From you I get opinions.
From you I get the story.
Imagine if these words were said about you? You’d probably get a positive sense of yourself, of being seen by another, of being felt by another. Of your impact being appreciated. We all need someone to ‘get’ us.
One of the most common core values clients identify in their life is acknowledgement or recognition. A value is one’s judgement of what is important in life and it’s an innate driver for our behaviour, responses and decisions. It’s an underpinning, guiding principle of what matters to us and is related to our purpose and meaning making. We have many broad values, but particular values determine how we are in relation to others and in our life. Identifying our key values is a crucial part of the coaching process. If how we are living is out of alignment with our core values, we will feel unhappy.
Acknowledgement is often described by clients as a need, and usually within the context of the work environment. One client candidly described this “I need praise to feel like I’m doing a good job”; another “I need to know I’m needed”, others described it as “I need positive feedback”. There may be other elements such as the need for reassurance, low confidence and self-criticism in the mix, the need to know that we are doing well, but it’s quite simple. Acknowledgement and recognition make people feel their effort is noticed, their contribution is valued, that it’s worth making the effort because it has an impact and is appreciated by others. We want a response, preferably a positive one, as this motivates us.

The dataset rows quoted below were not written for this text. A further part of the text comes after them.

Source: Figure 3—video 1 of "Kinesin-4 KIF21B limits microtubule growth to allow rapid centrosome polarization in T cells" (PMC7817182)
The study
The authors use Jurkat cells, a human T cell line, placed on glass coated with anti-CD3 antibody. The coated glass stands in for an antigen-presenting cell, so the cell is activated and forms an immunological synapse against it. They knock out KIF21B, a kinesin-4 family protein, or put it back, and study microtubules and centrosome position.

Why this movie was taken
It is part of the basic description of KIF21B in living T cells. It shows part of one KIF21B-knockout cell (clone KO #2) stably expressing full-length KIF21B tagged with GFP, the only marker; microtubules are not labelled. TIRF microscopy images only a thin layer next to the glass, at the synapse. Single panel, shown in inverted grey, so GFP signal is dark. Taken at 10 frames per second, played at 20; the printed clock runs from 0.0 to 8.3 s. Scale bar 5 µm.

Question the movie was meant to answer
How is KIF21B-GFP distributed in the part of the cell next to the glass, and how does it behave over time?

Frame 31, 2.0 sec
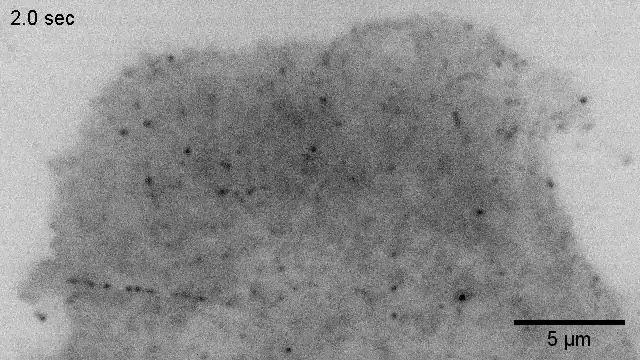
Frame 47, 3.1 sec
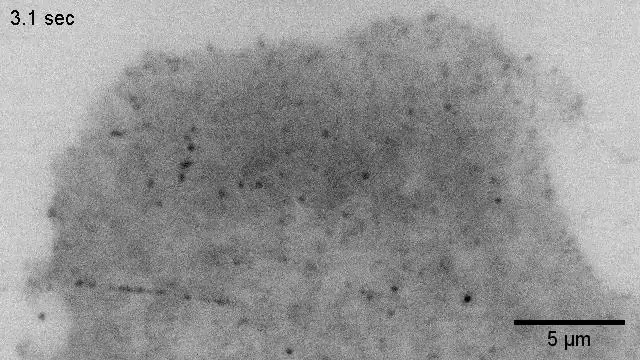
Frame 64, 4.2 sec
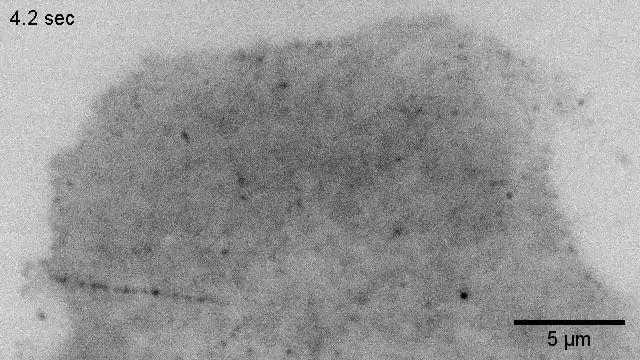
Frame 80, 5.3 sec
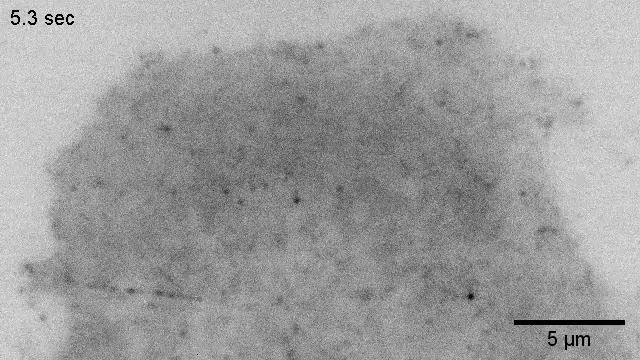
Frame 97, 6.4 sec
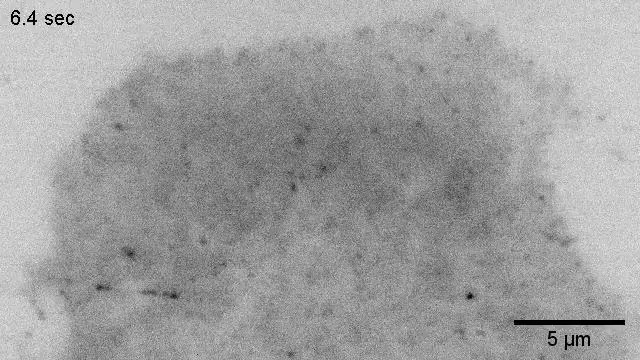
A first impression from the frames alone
Separate motors seconds apart end their runs at nearly the same interior place. Seen: a leftward punctum stalls well short of the margin from about 2.0 s and a follower joins it near 3 s. More than three seconds later the fast left-interior runner stops at about 6.4–6.6 s within a few tenths of a micrometre of that place and disappears. Inference: a shared stopping place on a shared heading suggests a fixed feature, such as a plus end well inside the margin, a roadblock or crossing, or a point where the track leaves the TIRF layer. If it is an end, KIF21B dwells there for about a second and is lost instead of building a lasting cap, so a few motors might act on an end only intermittently. The notes treated these stops separately.

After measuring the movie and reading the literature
Several motors end runs near one interior spot
In one T cell, three of five followed KIF21B motor spots on one curved track ended within about 0.1 micrometre of the same interior place over some 4 seconds, and a fourth ended 0.4 micrometre to the side, as would be expected if they reach one microtubule end, a behaviour already described for this motor.

The question was whether separate KIF21B-GFP spots end their runs at one place inside the left margin. What would settle the cause, a microtubule or plus-end label, is absent, so the cause is untested.

After removing duplicate frames (84 unique images), five leftward lines can be followed by eye on one curved track. Three end at the same place. A walks in at 0.78 µm/s, then slows to 0.30-0.38 µm/s from about 2.0 s; B closes on it; both are gone by about 3.6 s. A faint runner D, which the first reader did not list, ends 0.08 µm away at 5.7-5.8 s. The bright runner E ends at 6.5-6.6 s and does not continue to the margin, but 0.38 µm to the side after a dash of about 3 µm/s. A fifth, faint line fades about 0.65 µm short. So the strong statement is three of five, with E close rather than coincident.

The best reading, about 60%, is a plus end. A's slowing before the stop and its creep near the EB3 growth rate in Figure 4B fit tip-tracking, and B's queueing fits an end or a block. Simple chance models give 0.7-4% for D and E, post hoc.

Several measurements do not help. The last A/B spot dims over four frames while moving outward, as a track rising out of the TIRF layer could give, though A, D and E show no dimming trend in small samples. Weak signal beyond the stop is more frequent than in control boxes (15 of 84 frames against 0-7), partly from the A/B spot itself and partly from a faint spot 0.45 µm further at 7.1-7.3 s. No bright run passes, but a longer track is not excluded.

The behaviour is ordinary for this motor. The source paper, with EB3, reports pausing, tip-tracking and dissociation at plus ends, pauses of 3.0±2.7 s, no clear accumulations, and two motors reaching one end. PMC5383399 reports additional motors stalling at the same plus end in vitro. This cell is in Figure 3A, but its kymograph is of another track.

What is left is small: at one site in one cell, visits seconds apart end at about the same place. That they hold a paused end between visits is a possibility, not a finding; shrinkage and regrowth fits equally. No other movie of the paper can test it.

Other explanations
1. Track leaves the TIRF layer (18%). Test run: amplitude trend towards the stop. It is flat for A at 2.0-3.2 s (rho -0.19, p 0.54), D (p 0.47) and E at 6.1-6.6 s (p 0.42), all small samples, which gives no support; but the last A/B spot falls 48 to 18 in four frames while moving outward, which fits lift-off as well as bleaching or loss of one motor. Needs a depth measurement.

2. Roadblock or crossing (12%). For: A and B queue; a faint spot lies beyond at 7.1-7.3 s. Against: A creeps rather than stopping.

3. Coincidence (7%; about even odds for E alone). With ends placed uniformly, D and E both falling within 8 px along the path has probability 0.04; with exponential run-off 0.007-0.016. This is post hoc, one-dimensional and leaves out C.

4. Artefact (3%). Duplicate frames were removed. A slow vertical registration shift of up to 3.7 px is smooth over 8 s and does not explain E's 5 px upward move in 0.2 s. Spot-based drift check failed. Bleaching can end single spots but not at a shared place.

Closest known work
PMC7817182 (source, opened, passages and figures): same cell line and motor; single motors reach plus ends, pause or tip-track for seconds, and leave; Fig 3F has two successive motors at one end. Differs: EB3 marks the end; this site is not analysed.

PMC5383399 (opened, passages; nearest other paper): in vitro, additional KIF21B arrive and stall at the same plus end, others detach on arrival, one or two molecules can pause growth; accumulation at stationary ends in COS-7 cells. Differs: purified protein or COS-7; single-arrival pauses of 21 s.

PMC2749942 and PMC5482975: search listings only, not opened.

Left as new: only that, at one site, visits 2-3 s apart end at about the same interior position.

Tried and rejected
An automatic linker over the whole field gave 71 tracks but merged separate motors (one "run" spans 0.0-6.6 s), so its endpoint distances were not used. Drift from bright spots failed because the windows jumped. The reader's refutation that E continues to the margin was not met; the refutation by different lines is met for E only. "Dwells about a second" holds for A (about 1.3 s of creep), not D or E (about 0.2 s). My first version stated flatly that nothing is seen beyond the stop; the lower-threshold count does not support that, so it is now limited to bright runs.

Take away the work context from this description and it’s a more fundamental human requirement. At its core, recognition is the acknowledgement of someone earning consideration. To acknowledge is to validate and express not just approval or value, but the right for someone to be seen or heard. Further to this is the acknowledgement of achievement. But it’s not just what we do, it’s who we are – in relationship with another. We all need to feel valued, appreciated by others. We both need and are motivated by positive ‘strokes’. These could be in the form of compliments, comments, gestures and actions. We are so driven to seek response that we may even seek or generate negative strokes, or responses, just to get a reaction or attention from another.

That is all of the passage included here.